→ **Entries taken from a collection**
§ §

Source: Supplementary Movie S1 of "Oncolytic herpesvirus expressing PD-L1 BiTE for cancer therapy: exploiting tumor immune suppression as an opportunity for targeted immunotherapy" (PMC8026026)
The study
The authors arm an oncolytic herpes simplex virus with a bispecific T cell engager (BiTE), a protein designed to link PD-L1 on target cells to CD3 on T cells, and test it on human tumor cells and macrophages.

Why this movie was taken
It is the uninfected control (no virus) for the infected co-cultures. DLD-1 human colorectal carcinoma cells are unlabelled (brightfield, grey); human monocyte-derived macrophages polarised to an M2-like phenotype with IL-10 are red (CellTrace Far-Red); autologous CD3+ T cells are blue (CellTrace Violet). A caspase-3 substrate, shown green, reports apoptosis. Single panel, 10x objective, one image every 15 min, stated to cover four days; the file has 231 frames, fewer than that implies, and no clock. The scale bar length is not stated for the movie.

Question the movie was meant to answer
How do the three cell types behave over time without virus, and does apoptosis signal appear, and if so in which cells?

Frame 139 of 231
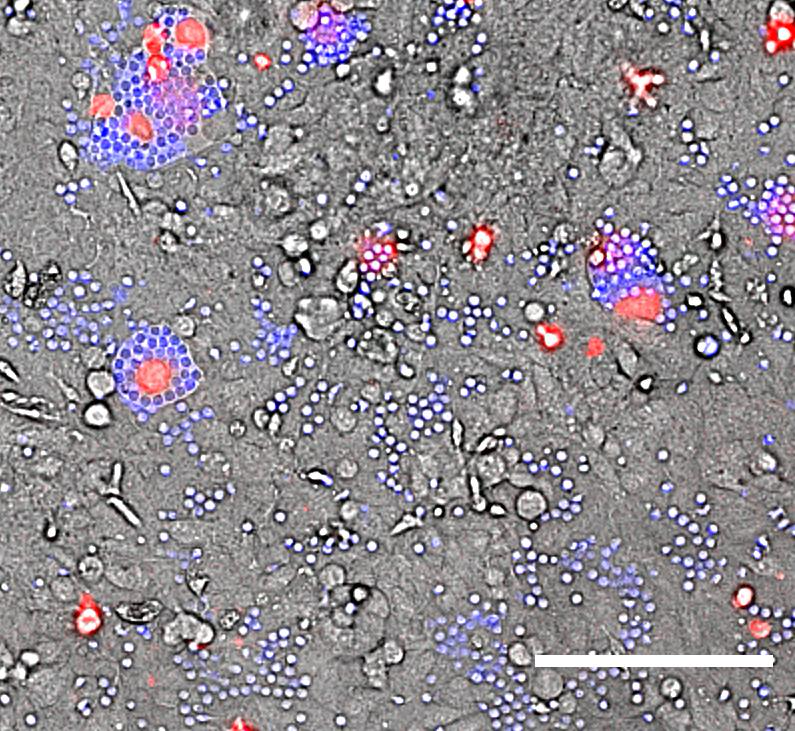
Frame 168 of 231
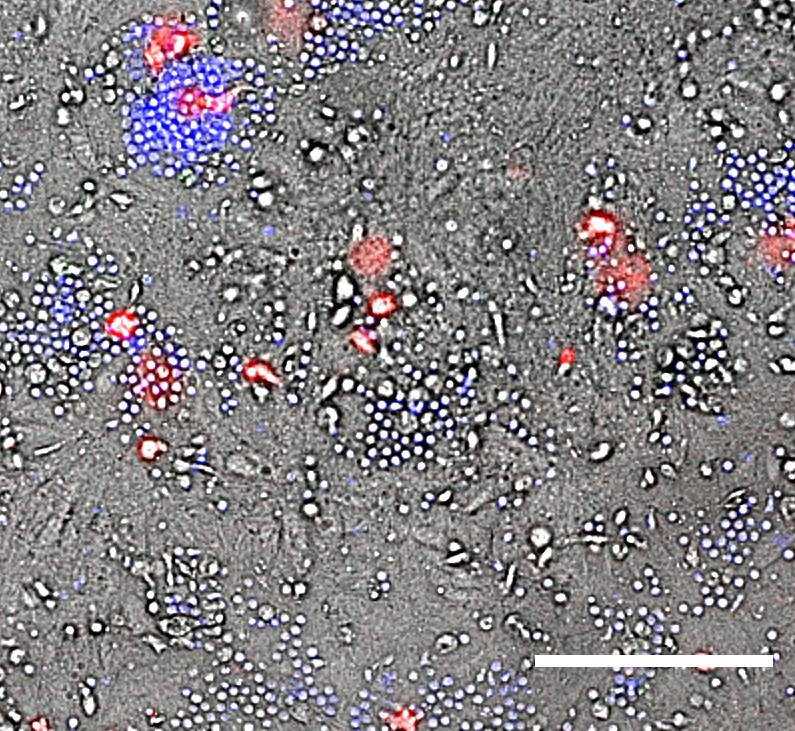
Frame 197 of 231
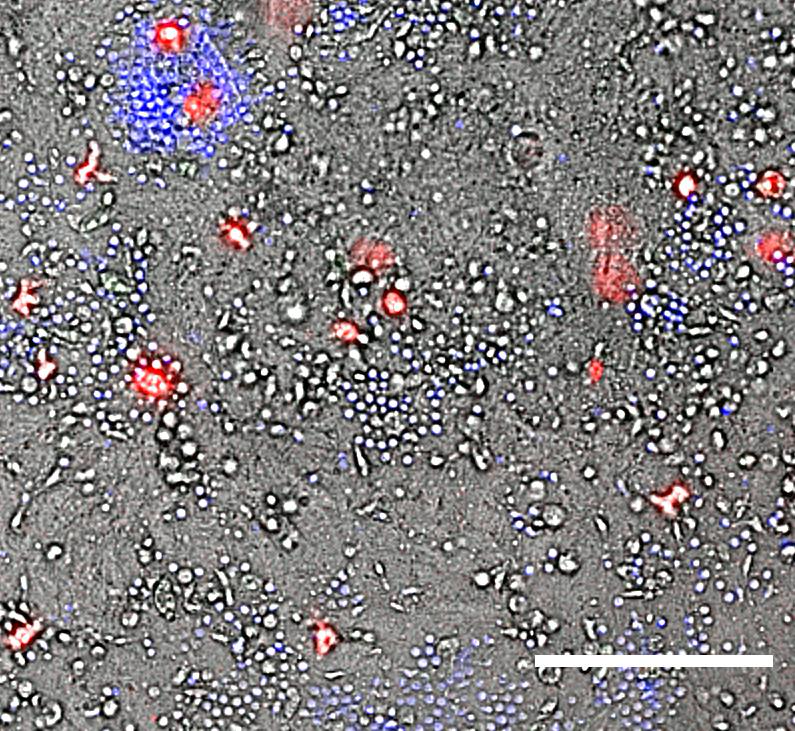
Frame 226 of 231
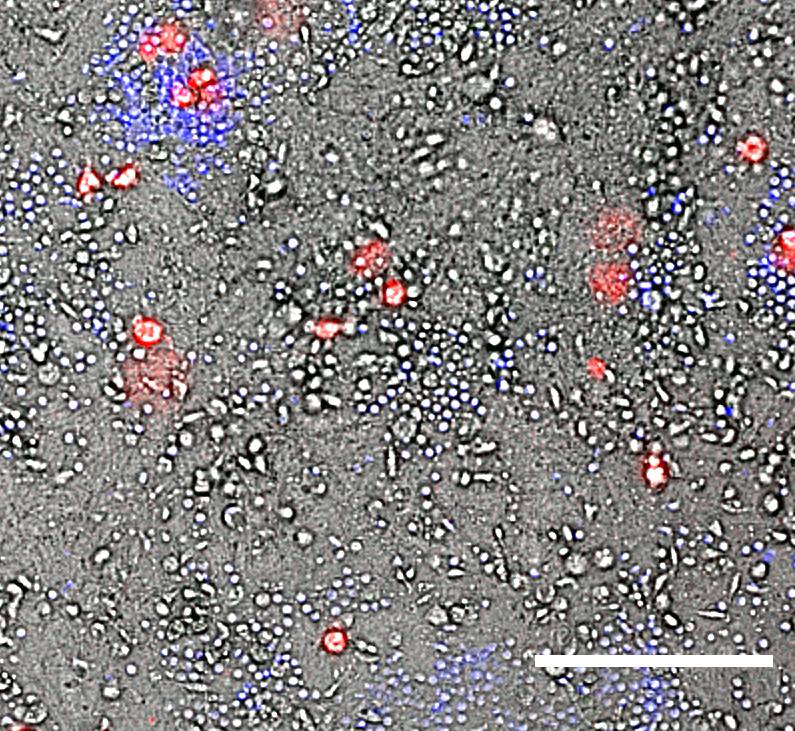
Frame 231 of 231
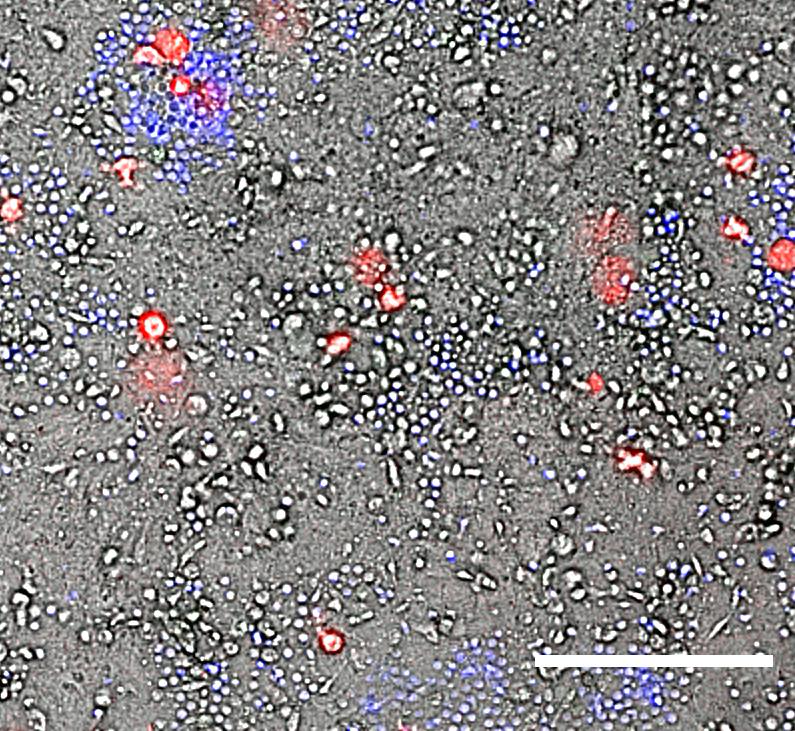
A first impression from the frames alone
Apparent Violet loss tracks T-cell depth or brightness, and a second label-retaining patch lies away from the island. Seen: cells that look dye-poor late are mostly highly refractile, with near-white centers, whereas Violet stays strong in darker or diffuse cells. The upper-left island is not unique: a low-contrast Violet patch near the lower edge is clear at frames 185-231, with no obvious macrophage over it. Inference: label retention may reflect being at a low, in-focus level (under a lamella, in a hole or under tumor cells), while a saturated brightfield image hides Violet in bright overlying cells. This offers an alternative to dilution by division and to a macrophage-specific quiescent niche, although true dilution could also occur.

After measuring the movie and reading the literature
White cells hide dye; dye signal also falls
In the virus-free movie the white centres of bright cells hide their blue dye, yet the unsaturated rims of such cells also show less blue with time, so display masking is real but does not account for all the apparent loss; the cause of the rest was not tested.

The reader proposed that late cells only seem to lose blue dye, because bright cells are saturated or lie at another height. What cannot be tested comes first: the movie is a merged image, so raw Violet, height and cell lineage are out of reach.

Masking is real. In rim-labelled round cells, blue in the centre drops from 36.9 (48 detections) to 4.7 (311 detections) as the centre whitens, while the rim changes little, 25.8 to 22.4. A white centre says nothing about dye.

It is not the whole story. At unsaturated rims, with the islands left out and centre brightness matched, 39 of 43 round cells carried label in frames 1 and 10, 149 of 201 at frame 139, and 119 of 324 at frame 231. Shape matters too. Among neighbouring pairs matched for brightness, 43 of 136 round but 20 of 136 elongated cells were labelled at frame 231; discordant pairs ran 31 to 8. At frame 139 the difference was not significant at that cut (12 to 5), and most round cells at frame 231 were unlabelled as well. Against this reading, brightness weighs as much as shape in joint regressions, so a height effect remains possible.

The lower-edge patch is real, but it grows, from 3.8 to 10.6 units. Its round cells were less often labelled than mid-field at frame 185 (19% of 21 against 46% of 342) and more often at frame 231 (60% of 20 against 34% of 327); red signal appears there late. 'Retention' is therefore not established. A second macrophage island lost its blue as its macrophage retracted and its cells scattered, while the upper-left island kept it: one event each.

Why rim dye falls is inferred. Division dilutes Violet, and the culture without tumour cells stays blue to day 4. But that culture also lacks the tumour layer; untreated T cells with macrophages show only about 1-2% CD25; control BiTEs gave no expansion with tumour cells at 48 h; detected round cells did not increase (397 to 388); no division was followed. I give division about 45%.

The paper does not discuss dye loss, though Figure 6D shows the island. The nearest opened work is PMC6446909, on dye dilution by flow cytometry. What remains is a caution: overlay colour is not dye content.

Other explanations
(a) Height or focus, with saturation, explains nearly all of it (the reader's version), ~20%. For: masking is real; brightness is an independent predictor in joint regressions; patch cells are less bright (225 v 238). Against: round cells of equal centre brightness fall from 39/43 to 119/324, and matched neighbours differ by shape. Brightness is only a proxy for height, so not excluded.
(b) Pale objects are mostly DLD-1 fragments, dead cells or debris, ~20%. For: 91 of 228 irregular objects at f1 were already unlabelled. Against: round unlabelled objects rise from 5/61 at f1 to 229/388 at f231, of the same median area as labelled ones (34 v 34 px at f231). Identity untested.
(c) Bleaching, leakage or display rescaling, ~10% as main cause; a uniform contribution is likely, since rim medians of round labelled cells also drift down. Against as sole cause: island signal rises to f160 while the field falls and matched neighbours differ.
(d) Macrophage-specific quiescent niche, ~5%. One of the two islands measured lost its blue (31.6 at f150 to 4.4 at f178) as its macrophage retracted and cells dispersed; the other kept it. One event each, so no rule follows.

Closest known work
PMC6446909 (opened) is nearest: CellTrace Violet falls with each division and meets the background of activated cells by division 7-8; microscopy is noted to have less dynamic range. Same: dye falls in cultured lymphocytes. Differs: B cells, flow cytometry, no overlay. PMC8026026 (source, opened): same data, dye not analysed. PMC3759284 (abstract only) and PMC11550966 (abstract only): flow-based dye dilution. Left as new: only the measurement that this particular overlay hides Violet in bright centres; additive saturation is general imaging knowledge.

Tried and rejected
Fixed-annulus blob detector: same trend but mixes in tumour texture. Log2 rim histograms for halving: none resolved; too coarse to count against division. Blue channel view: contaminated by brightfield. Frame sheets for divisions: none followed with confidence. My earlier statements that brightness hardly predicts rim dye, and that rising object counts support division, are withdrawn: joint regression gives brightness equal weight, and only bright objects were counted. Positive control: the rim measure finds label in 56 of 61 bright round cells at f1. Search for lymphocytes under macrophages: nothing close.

§ §

→ **PROBLEM STATEMENT**
From the first line through the line with "Frame 231 of 231", output those lines of the entries above exactly, and nothing else, with the pictures left out.

→ **ANSWER SECTION**
Source: Supplementary Movie S1 of "Oncolytic herpesvirus expressing PD-L1 BiTE for cancer therapy: exploiting tumor immune suppression as an opportunity for targeted immunotherapy" (PMC8026026)
The study
The authors arm an oncolytic herpes simplex virus with a bispecific T cell engager (BiTE), a protein designed to link PD-L1 on target cells to CD3 on T cells, and test it on human tumor cells and macrophages.

Why this movie was taken
It is the uninfected control (no virus) for the infected co-cultures. DLD-1 human colorectal carcinoma cells are unlabelled (brightfield, grey); human monocyte-derived macrophages polarised to an M2-like phenotype with IL-10 are red (CellTrace Far-Red); autologous CD3+ T cells are blue (CellTrace Violet). A caspase-3 substrate, shown green, reports apoptosis. Single panel, 10x objective, one image every 15 min, stated to cover four days; the file has 231 frames, fewer than that implies, and no clock. The scale bar length is not stated for the movie.

Question the movie was meant to answer
How do the three cell types behave over time without virus, and does apoptosis signal appear, and if so in which cells?

Frame 139 of 231
Frame 168 of 231
Frame 197 of 231
Frame 226 of 231
Frame 231 of 231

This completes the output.